## Work request:
Give again, word for word, each line below starting at the one that contains "How do infected" and ending at the one that contains "Continued from: Frame 25, 39.12 sec".
[[ Input open ]]
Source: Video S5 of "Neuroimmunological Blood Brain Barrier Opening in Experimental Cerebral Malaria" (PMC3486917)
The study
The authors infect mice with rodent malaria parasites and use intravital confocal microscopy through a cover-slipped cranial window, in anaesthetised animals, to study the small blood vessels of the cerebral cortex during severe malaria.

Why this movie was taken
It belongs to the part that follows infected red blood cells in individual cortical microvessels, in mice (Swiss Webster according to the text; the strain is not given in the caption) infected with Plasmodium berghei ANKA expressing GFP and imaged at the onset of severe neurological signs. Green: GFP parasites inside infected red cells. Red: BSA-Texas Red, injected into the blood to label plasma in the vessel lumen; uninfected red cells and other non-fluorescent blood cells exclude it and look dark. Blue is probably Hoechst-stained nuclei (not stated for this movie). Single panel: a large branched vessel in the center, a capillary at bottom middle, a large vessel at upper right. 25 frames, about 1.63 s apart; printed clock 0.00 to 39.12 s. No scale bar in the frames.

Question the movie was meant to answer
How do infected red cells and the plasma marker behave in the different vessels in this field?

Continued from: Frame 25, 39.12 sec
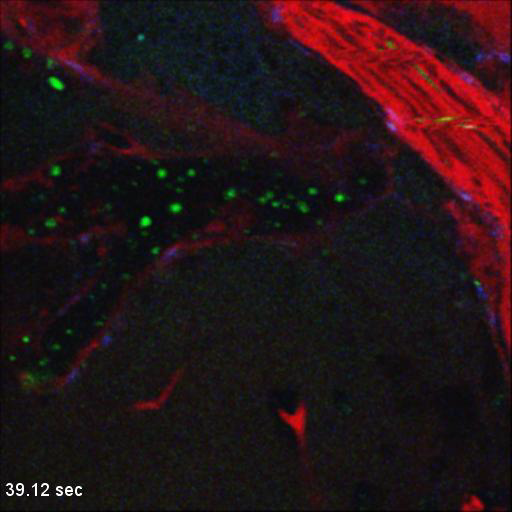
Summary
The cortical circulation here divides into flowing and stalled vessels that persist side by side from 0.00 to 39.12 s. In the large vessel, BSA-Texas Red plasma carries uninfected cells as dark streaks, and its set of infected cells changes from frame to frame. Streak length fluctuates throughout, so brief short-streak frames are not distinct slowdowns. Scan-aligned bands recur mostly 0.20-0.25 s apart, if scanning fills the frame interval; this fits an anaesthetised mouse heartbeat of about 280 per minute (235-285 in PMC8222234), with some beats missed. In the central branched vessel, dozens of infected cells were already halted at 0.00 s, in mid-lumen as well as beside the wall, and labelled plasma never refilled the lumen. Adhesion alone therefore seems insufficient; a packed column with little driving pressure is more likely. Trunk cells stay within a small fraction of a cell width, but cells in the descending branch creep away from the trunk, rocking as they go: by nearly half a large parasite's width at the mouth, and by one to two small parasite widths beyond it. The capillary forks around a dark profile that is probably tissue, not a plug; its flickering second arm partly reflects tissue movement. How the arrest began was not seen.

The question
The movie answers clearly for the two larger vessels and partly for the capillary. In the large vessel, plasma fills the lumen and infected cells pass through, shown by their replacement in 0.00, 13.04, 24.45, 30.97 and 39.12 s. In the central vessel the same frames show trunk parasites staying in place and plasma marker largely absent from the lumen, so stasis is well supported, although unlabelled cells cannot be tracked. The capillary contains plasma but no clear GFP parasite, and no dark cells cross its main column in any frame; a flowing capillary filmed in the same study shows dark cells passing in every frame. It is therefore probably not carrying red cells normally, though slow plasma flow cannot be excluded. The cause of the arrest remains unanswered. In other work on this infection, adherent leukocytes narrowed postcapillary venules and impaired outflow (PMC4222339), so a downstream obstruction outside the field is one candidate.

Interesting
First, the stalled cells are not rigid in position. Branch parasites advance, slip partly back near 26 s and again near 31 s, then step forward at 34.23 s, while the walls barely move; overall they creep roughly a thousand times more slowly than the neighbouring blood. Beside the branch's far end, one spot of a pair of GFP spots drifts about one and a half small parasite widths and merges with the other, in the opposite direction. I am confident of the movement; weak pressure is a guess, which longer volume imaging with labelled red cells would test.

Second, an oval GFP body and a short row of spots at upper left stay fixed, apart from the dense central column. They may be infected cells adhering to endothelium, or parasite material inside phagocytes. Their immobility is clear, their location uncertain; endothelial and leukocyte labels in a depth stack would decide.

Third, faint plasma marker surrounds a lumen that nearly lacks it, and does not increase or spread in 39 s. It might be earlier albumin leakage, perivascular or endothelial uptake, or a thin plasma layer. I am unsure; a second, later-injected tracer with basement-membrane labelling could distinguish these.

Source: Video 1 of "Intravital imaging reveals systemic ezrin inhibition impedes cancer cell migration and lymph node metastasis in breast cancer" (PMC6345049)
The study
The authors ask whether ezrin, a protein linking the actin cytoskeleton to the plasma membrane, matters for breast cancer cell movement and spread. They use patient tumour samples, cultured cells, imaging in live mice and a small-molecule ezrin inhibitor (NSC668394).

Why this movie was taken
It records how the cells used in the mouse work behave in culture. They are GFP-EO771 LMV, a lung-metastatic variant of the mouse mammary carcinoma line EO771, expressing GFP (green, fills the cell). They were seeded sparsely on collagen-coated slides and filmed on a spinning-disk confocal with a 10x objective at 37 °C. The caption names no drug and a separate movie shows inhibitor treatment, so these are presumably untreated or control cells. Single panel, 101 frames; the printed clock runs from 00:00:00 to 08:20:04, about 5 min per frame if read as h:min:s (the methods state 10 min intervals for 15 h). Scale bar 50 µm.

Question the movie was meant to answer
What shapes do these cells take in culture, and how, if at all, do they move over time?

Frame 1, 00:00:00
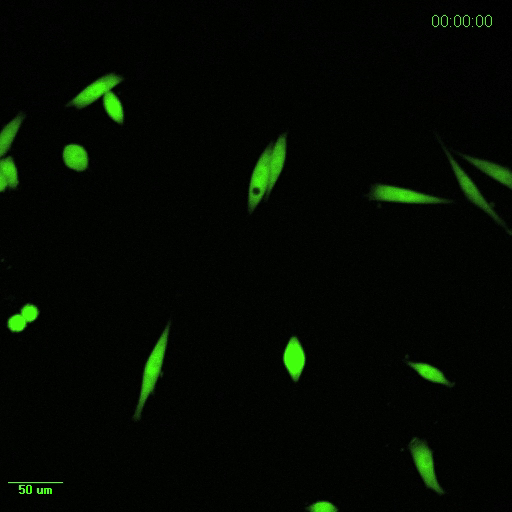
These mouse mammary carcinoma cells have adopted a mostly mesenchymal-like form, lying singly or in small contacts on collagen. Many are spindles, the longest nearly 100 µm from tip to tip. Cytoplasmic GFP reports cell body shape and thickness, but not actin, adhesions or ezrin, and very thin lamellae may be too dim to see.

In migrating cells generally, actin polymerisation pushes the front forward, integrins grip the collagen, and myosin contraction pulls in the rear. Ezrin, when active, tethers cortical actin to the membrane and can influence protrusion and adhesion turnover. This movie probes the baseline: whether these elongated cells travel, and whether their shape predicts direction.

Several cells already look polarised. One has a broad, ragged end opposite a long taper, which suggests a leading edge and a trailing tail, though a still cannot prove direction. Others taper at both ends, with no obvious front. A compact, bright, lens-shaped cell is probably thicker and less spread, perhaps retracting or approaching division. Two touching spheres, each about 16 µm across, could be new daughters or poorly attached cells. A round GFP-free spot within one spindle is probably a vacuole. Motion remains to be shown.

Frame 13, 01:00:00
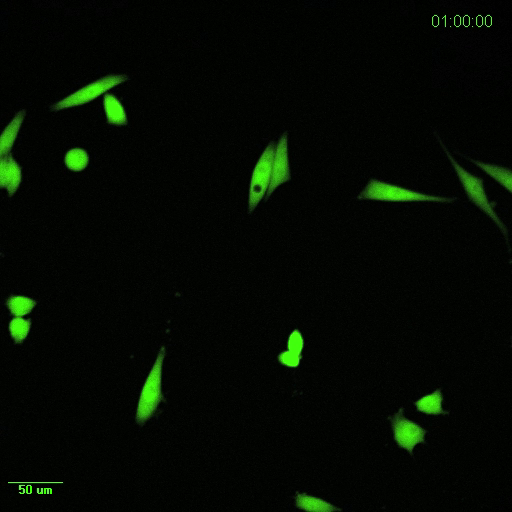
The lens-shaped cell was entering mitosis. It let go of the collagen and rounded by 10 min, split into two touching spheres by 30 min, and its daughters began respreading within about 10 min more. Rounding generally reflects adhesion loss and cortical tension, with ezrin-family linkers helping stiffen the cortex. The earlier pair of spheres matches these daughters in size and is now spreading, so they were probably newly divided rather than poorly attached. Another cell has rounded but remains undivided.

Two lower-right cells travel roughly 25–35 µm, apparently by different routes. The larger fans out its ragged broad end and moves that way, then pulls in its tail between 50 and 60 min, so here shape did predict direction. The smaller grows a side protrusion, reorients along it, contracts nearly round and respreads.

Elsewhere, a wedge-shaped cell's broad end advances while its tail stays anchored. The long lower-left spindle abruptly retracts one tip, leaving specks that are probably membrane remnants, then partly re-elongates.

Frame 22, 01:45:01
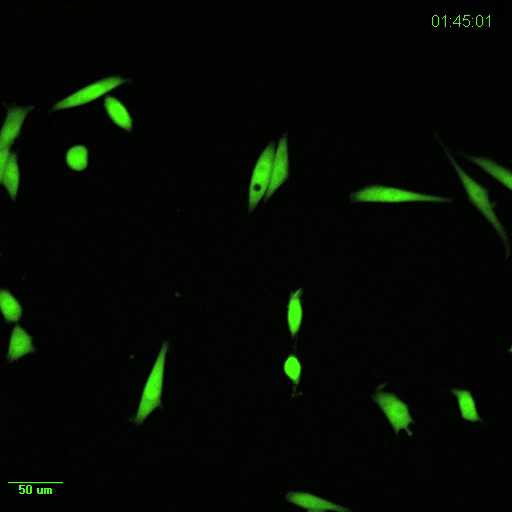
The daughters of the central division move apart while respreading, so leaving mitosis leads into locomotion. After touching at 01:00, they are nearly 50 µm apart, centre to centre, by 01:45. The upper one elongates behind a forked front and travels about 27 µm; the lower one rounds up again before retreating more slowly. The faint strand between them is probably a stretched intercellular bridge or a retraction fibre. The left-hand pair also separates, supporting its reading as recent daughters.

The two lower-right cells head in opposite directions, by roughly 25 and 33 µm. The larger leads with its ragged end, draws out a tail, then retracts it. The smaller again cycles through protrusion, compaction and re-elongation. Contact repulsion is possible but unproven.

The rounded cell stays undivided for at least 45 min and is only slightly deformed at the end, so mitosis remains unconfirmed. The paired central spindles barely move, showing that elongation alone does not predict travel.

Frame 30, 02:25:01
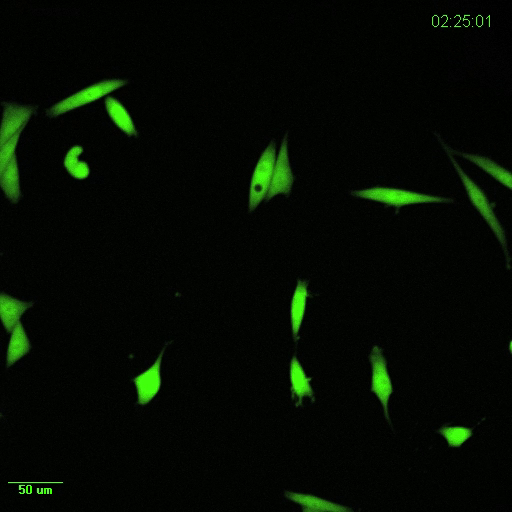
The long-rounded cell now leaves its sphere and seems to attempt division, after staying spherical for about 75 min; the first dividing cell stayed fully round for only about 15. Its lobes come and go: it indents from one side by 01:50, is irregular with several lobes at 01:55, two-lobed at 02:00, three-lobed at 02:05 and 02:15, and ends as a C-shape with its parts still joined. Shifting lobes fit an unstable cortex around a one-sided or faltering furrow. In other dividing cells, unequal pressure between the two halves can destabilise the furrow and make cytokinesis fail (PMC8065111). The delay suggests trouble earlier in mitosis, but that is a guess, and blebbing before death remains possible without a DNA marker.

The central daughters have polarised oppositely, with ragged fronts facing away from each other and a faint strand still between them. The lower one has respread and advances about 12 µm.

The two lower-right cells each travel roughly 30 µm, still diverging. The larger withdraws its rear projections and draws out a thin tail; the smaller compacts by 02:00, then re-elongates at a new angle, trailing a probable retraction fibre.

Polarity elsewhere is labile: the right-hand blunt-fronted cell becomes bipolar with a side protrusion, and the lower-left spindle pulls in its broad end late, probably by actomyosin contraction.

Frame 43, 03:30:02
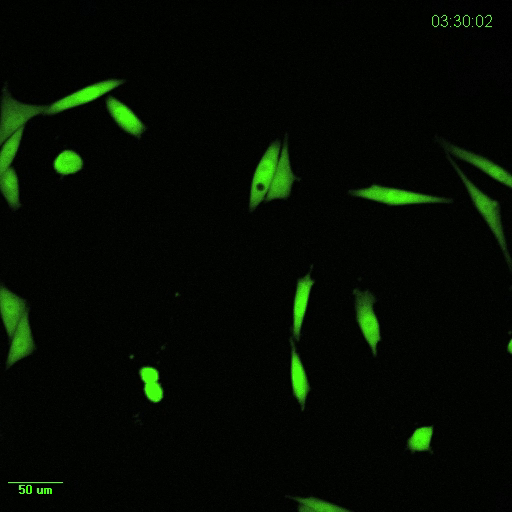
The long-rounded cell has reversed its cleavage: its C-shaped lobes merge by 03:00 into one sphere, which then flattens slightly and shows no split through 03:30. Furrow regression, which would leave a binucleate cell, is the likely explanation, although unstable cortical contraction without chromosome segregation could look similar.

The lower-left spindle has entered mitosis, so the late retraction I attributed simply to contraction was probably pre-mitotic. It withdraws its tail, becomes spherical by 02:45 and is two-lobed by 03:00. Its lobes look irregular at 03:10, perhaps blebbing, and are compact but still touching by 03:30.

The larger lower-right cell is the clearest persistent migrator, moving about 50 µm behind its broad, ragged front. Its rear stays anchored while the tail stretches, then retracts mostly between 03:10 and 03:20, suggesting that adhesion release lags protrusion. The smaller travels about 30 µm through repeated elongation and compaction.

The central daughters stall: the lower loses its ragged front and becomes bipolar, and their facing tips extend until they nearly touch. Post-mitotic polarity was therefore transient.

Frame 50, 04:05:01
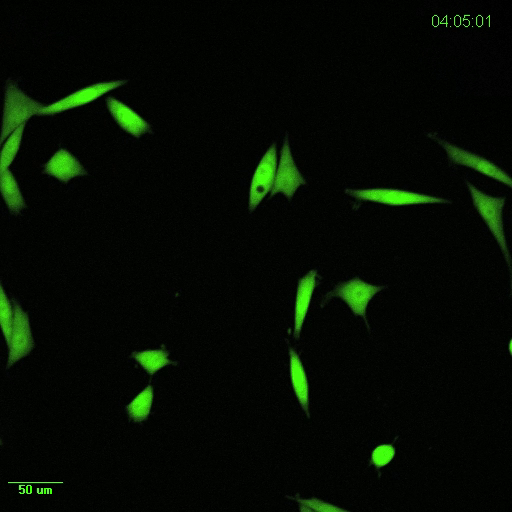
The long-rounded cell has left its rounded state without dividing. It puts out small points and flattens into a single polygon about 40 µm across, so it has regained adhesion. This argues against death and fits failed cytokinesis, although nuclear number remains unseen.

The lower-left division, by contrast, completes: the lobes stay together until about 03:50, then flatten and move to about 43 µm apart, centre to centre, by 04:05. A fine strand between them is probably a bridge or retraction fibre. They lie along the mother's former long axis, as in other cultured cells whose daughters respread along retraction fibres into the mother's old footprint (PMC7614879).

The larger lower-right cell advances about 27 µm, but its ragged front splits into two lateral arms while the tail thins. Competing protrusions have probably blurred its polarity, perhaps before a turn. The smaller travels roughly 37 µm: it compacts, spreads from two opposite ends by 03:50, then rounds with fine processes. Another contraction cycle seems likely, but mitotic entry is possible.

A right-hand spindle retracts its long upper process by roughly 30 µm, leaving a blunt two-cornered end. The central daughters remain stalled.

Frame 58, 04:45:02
[[ Input closed ]]
## Answer for this exercise:
How do infected red cells and the plasma marker behave in the different vessels in this field?

Continued from: Frame 25, 39.12 sec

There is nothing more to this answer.